## Work to be completed
From the listing below, return each line that includes "carp".

=====

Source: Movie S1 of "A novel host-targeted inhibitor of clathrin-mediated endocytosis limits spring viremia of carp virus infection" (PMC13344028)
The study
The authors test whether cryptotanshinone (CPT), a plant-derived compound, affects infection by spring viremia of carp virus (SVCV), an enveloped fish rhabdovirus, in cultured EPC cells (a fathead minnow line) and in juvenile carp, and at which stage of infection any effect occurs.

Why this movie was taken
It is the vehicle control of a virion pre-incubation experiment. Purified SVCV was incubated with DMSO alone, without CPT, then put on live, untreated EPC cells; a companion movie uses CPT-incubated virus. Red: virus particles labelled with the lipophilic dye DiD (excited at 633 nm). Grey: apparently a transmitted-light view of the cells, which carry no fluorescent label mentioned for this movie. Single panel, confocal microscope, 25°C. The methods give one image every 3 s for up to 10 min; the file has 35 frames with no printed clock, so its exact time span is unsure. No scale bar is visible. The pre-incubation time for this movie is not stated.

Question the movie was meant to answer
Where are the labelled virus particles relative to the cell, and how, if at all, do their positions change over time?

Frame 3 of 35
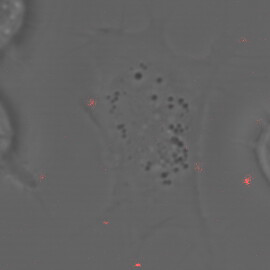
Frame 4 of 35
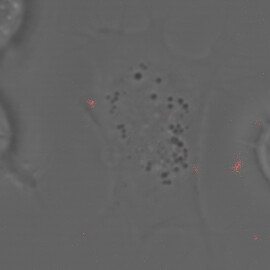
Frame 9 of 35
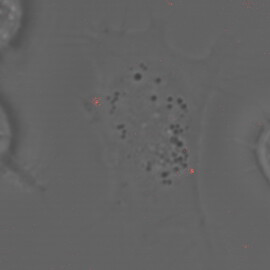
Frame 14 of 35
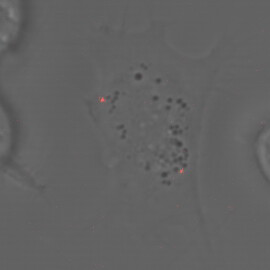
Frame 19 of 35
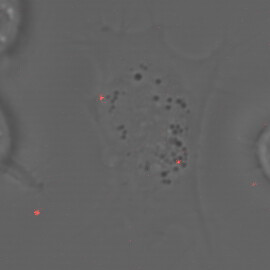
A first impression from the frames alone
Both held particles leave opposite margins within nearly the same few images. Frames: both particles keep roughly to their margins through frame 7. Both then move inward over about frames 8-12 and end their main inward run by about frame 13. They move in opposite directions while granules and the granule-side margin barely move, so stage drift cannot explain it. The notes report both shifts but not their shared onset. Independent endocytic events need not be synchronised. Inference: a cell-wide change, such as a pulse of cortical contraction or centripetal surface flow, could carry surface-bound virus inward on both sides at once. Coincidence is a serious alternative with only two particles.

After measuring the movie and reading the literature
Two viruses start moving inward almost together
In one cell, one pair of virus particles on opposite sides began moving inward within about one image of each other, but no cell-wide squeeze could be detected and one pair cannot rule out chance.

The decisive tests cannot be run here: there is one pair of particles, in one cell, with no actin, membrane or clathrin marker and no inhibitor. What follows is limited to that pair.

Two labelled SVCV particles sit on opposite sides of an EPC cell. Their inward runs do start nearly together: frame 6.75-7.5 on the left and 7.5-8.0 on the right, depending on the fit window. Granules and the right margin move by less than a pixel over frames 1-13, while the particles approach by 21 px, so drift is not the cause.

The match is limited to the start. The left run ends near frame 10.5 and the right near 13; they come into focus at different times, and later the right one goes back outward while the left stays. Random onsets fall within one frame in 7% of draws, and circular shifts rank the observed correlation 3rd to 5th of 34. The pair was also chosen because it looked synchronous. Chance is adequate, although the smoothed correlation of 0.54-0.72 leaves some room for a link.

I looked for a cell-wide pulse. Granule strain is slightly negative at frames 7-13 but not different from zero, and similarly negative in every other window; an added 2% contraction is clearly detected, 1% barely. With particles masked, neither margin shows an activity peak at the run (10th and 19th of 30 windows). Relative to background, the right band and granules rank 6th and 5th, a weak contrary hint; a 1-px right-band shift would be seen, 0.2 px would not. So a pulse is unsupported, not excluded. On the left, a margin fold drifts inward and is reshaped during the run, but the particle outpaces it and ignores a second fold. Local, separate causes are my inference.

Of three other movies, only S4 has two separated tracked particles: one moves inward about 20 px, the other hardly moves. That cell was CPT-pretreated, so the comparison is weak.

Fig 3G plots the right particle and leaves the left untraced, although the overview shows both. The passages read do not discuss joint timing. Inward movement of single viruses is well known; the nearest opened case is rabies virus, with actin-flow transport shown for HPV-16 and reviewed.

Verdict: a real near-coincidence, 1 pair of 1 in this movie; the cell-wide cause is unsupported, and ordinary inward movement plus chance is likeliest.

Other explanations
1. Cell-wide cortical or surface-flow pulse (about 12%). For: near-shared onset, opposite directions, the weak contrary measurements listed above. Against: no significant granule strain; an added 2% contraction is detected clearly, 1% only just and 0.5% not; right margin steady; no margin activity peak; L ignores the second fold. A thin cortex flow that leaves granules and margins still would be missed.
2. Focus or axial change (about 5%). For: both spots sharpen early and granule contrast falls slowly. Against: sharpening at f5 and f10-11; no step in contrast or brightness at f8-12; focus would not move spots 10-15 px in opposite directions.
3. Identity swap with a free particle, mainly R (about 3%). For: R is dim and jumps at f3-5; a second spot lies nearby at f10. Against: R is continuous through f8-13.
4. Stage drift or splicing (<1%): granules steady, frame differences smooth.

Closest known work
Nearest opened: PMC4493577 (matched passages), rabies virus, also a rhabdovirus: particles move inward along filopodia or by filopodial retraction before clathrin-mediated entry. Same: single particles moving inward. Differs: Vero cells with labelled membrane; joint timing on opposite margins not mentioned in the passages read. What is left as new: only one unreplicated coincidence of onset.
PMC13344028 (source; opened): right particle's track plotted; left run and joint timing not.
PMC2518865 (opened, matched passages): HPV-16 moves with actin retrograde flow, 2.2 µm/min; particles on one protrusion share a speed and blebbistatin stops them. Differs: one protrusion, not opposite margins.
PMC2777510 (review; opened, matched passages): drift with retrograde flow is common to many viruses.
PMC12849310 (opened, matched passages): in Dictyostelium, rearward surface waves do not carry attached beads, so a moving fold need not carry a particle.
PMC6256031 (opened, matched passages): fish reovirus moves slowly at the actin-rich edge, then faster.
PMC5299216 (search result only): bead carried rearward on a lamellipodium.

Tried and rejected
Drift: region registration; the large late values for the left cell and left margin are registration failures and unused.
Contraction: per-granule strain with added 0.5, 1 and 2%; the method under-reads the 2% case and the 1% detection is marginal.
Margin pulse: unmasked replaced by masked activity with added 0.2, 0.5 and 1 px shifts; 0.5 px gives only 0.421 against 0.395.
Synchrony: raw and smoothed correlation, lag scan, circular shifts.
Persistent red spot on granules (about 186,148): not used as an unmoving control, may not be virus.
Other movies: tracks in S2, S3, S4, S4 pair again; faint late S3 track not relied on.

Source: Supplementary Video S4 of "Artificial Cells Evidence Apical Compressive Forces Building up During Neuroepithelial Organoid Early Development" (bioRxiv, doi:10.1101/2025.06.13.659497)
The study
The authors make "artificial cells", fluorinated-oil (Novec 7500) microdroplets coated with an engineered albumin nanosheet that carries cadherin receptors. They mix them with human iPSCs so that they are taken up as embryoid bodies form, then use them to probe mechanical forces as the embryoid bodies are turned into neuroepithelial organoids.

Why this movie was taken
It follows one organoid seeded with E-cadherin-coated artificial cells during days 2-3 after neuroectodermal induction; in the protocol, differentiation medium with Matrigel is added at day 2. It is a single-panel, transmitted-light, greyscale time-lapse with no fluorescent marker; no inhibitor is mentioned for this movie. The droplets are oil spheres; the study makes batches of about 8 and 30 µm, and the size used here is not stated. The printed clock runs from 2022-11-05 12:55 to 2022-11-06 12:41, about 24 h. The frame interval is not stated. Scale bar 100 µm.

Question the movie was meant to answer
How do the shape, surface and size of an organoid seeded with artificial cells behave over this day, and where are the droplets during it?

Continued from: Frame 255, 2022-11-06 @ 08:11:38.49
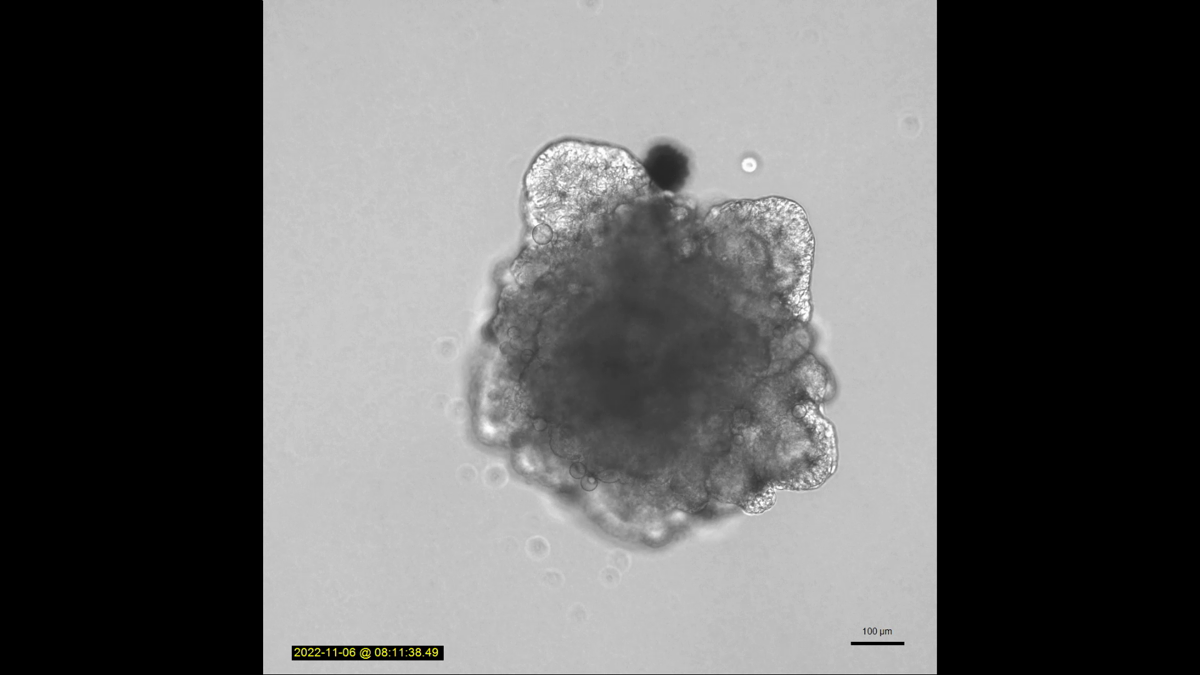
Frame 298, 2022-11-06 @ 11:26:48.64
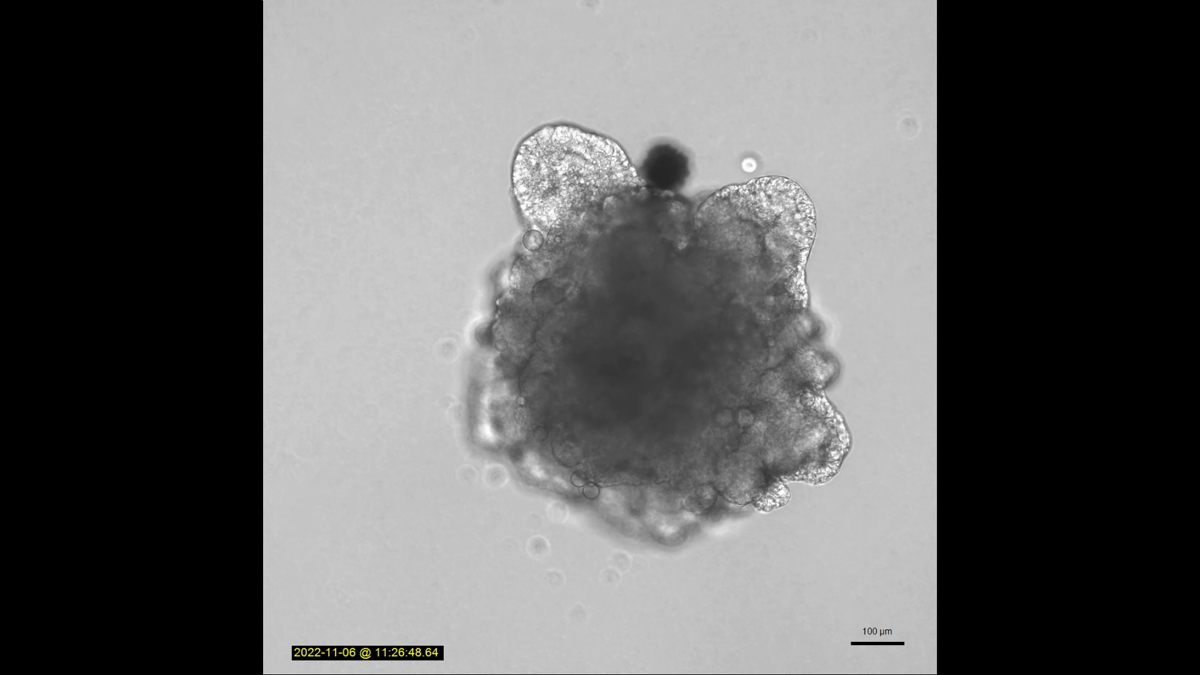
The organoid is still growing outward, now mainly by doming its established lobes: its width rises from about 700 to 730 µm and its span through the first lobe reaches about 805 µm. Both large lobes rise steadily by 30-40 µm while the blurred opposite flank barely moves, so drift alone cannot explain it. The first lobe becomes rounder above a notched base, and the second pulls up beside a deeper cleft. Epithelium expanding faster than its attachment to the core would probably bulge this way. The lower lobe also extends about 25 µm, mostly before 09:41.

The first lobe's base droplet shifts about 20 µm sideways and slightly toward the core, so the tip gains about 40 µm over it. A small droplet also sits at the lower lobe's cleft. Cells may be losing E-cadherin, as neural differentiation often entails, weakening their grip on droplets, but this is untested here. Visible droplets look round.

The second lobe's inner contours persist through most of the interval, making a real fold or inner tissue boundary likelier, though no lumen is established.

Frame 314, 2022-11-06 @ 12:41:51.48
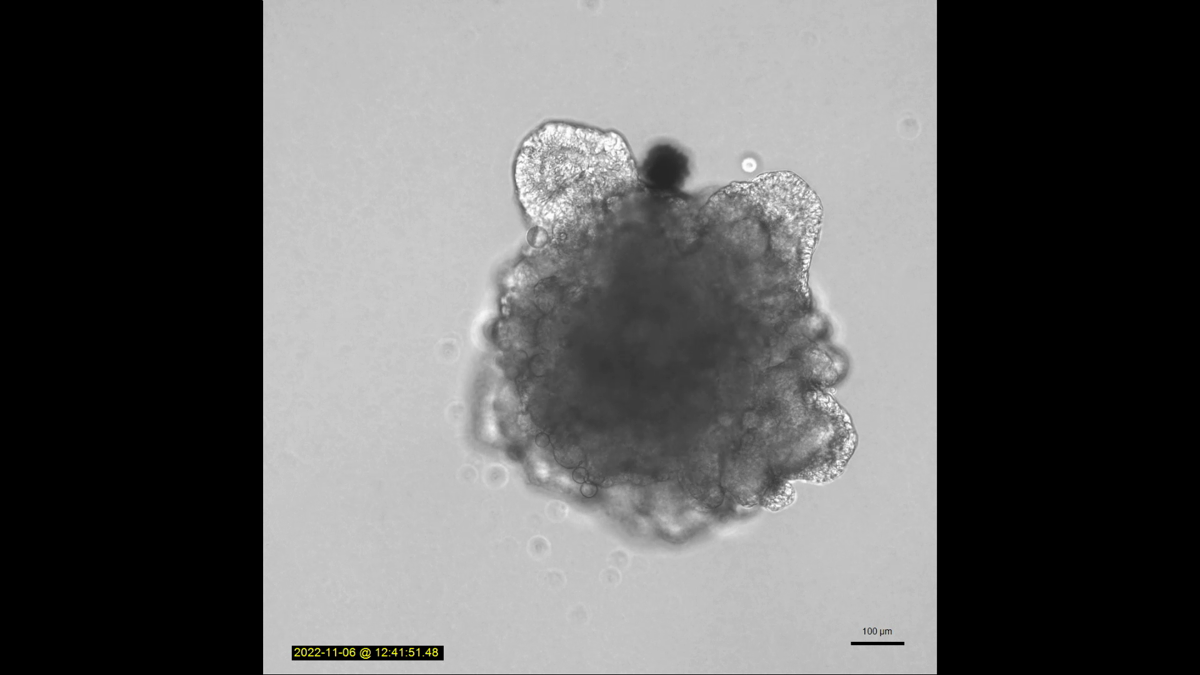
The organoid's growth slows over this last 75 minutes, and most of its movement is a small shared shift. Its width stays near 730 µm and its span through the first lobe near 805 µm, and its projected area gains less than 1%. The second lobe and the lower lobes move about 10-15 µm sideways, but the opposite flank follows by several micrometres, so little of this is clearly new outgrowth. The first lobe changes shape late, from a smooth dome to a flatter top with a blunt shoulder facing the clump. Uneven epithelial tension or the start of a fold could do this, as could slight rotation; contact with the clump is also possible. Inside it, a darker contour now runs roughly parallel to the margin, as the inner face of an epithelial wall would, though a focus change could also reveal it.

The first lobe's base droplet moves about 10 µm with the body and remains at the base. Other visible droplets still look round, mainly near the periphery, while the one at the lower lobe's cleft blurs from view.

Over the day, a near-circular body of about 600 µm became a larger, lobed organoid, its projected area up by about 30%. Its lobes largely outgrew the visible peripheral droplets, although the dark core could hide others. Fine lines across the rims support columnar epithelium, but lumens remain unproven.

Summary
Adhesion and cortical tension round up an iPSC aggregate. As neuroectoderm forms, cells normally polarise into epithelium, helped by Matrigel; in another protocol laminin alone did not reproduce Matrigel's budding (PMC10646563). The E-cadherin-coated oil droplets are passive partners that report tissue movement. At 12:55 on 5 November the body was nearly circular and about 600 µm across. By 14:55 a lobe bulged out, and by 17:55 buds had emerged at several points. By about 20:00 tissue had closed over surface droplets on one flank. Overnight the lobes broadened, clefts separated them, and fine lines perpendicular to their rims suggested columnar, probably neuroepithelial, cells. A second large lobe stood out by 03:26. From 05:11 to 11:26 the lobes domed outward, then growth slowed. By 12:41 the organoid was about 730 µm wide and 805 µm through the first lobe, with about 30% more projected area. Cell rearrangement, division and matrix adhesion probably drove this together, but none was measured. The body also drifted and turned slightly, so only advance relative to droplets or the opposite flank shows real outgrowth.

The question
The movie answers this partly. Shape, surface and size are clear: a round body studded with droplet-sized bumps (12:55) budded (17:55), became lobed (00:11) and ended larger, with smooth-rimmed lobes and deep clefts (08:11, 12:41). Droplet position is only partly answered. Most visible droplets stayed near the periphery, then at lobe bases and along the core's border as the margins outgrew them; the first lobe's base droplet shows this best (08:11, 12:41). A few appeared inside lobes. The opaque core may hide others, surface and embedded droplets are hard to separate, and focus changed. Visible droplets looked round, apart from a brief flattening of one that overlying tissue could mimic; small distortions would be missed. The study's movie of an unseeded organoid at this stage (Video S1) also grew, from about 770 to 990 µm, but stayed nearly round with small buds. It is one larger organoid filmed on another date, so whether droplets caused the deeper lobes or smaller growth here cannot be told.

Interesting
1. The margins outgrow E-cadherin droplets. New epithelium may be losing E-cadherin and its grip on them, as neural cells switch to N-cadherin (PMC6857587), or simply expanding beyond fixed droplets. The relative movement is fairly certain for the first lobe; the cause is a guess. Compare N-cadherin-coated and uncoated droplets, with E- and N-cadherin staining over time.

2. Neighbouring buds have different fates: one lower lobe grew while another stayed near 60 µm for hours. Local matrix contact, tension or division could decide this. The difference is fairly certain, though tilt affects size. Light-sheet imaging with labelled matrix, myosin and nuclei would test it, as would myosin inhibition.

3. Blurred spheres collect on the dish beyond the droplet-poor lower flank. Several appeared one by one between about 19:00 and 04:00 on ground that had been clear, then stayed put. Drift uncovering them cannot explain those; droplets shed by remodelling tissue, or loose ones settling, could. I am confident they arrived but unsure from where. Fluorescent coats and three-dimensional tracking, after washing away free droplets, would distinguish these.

=====

## Result for this exercise
Source: Movie S1 of "A novel host-targeted inhibitor of clathrin-mediated endocytosis limits spring viremia of carp virus infection" (PMC13344028)
The authors test whether cryptotanshinone (CPT), a plant-derived compound, affects infection by spring viremia of carp virus (SVCV), an enveloped fish rhabdovirus, in cultured EPC cells (a fathead minnow line) and in juvenile carp, and at which stage of infection any effect occurs.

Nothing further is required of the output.